À l’issue d’une rencontre avec la délégation composée de M. Gahler, de Javier Nart (Renew Europe, espagnol), de Jakop Dalunde (Verts/ALE, suédois) et d'Andrea Cozzolino (S&D, italien), le président tunisien, Kaïs Saïed, a expliqué que le dialogue national avait déjà commencé et s'appuierait sur les résultats de la consultation électronique afin de préparer l'organisation du référendum et la tenue d'élections législatives.
La délégation a rappelé que la légitimité politique du président et des élus du Parlement « émane, à titre égal, du peuple et de la constitution ». M. Gahler a également souligné l’importance de préserver l’indépendance de l’Instance supérieure indépendante pour les élections (ISIE).

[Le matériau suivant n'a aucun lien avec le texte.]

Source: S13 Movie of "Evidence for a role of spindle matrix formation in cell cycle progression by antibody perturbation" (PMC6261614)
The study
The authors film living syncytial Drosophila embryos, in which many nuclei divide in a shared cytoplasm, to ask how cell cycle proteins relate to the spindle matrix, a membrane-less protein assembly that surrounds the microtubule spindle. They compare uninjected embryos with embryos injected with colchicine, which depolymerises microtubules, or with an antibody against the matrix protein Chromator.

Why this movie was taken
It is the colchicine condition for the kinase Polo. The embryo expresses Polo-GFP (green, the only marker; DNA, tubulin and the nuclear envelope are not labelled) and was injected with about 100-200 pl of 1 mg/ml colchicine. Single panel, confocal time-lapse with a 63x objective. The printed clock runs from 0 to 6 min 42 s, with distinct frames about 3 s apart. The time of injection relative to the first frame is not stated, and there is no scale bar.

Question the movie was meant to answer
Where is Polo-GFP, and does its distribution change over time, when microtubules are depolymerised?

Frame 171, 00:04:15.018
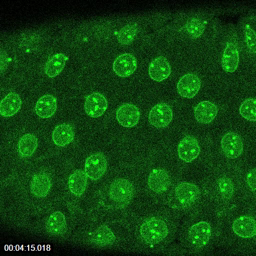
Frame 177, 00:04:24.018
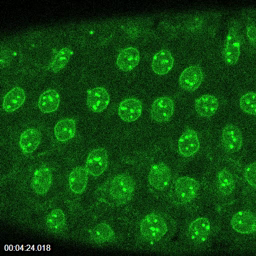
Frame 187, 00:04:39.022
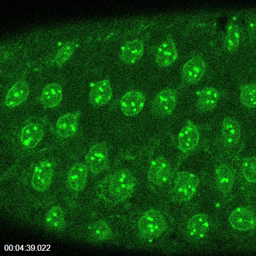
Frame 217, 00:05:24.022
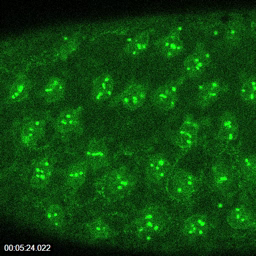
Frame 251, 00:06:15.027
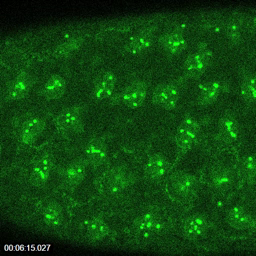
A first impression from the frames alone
A faint Polo-GFP strand bridges two neighbouring nuclei as their envelopes open. Seen: from about 4:24 a diffuse band richer in Polo than the cytoplasm appears between two nuclei. It is clear by 4:39 and still faintly present at about 6:18 to 6:30. At least one of the nuclei tapers into it. Inference: it runs along the line joining the nuclei, whereas a simple bud or furrow border between neighbours should cross that line. It could be leaked nuclear or matrix material drawn along residual microtubules, shared ER or envelope membrane, or a bud border seen obliquely. The notes do not describe it. A microtubule-independent link between adjacent spindle-matrix regions would be new, but the signal is weak and comes from one pair.

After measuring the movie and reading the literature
Apparent bridge between nuclei is likely a patch
In one fly embryo treated with a microtubule poison, a faint Polo-rich band does lie between two neighbouring nuclei (one pair of about 50), but other soft patches appear beside nuclei at that stage, three of them with matching timing, so a chance alignment is more likely than a special link.

First, what could not be tested: identity and exchange. This is one GFP channel, with no ER, tubulin, matrix or depth information and no second colchicine Polo movie. Against my own reading, only 3 of 7 comparison patches passed both timing controls.

When a syncytial fly embryo enters mitosis without microtubules, Polo-GFP fills the nuclei, marks rim and kinetochores, and then the rim fades. The first reader saw a faint strand joining two neighbours at that moment and wondered about a link between spindle-matrix regions.

The band is real in 1 pair of about 50. After registering both nuclei and averaging, mid-corridor signal climbs from 67 to 95 grey levels between frames 169-176 and 223-240, with flanks of about 51-67. From frame 197 it has the largest corridor excess of 48-53 pairs (24-30 levels; median slightly below zero).

Its description changes. A weaker patch is already there at frames 135-161, before the rim fades. Later it is a soft patch about 10 px wide on the lower nucleus, with a dip towards the upper one.

Other soft patches appear in the same period. A detector finds 1 for 16 upper-field nuclei in frames 171-180 and 13 for 17 nuclei in 207-240; 9 of 17 nuclei have one nearby, an upper estimate because some hits are nuclear edges or membrane. Three patches that lead to no neighbour rise 31-37 levels (bridge 28) and correlate with the bridge at 0.88-0.95, beyond 95% of control cytoplasm (19 levels; r 0.84). The other four fail one or both controls. About 17% of directions from a nucleus point at a neighbour, so one aligned patch among nine is expected by chance. That the bridge is one of these patches is inferred.

A separate thin beaded line, continuous with an arc round a lower nucleus, is probably a bud border.

Cause is untested. Section area barely changes, which argues against a simple focus change without excluding an out-of-focus centrosome. The nearest paper opened, PMC6932760, reports ER clumping at envelope breakdown under colchicine in these embryos; Polo on clumped ER, or leaked nuclear Polo, would fit.

The Cyclin B colchicine movie gives no bridge in 20-34 pairs. Seven hits in the uninjected Polo movie are spindle poles, single spindles or one touching pair. The source figures show rim, interior, kinetochores and centrosomes only. The observation stands, corrected; a special connection is not supported; interest is low.

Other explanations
1. Out-of-focus centrosome or deeper structure, 20%. For: fainter isolated patches exist and the plane shifts until about fr 165. Against: section area stays 57.7-59.0 thousand px in fr 169-265; patches are about 10 px wide, free centrosomes 3-4 px. Blur could widen them and one plane cannot exclude it.
2. A real microtubule-independent connection between matrix regions, 6%. For: rank 1 of about 50 pairs. Against: 1 pair, a dip on one side, three unpaired patches with matching timing, chance alignment likely, 0 pairs in S6.
3. Residual microtubules, 6%. Nuclei taper to points in S6 too; no centrosome is identified in this corridor and tubulin is not labelled.
4. Bud or furrow border, 3% for this pair: the band is broad, smooth and runs along the axis. A separate thin beaded line (x185,y145 to x172,y165), continuous with an arc round a lower nucleus, probably is a border.
5. Halo overlap, scaling or noise: rejected.

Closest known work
PMC6932760 (opened, passages) is the nearest: in colchicine-injected Drosophila embryos Rtnl1-marked ER disorganises and clumps at envelope breakdown, internuclear ER becomes tubular and perinuclear ER forms large packets. Same drug and stage; an ER marker, not Polo, and no bridge in the passages read. What is left as new: only that Polo-GFP shows soft patches there, in one embryo.
PMC6261614 (opened): source; same movie, not described in the passages read.
PMC5700101 (opened, passages): wild-type Polo-GFP at centrosomes, nuclei, kinetochores, midbody; an NLS mutant lies around the spindle, possibly on membranous structures, without colchicine.
PMC4359736 and PMC10153138 (abstracts only): metaphase furrows and spindle collisions; relevant to borders.

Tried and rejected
Furrow border for the main pair; halo overlap; the thin beaded line as a second bridge. S12 hits viewed: 4 of 7 join the two poles of one spindle, 2 are a spindle pole pointing into the gap, 1 is two spindles touching. Ran survey hits (24 of 108) discarded: nuclei nearly touch and peaks fall on rims. Patch detector in S6 (17 and 11 hits) and S12 (12 hits) discarded: many hits fall on nuclear or spindle edges, so patch absence without colchicine was not established. Tracking patches before about fr 170 fell on passing nuclei. Rim-to-interior ratio did not time envelope opening. Three or more of seven patches failed each timing control.

De plus, selon l'eurodéputé, « il y a un besoin urgent de réformes » en Tunisie. Il a encouragé un large éventail de propositions émanant de toutes les sphères de la société tunisienne dans ce processus. M. Gahler a promis que l’UE sera prête à offrir une assistance technique pour des efforts inclusifs et transparents en faveur de réformes politiques et économiques, y compris une assistance pour aider à évaluer les options de la réforme électorale. (Camille-Cerise Gessant)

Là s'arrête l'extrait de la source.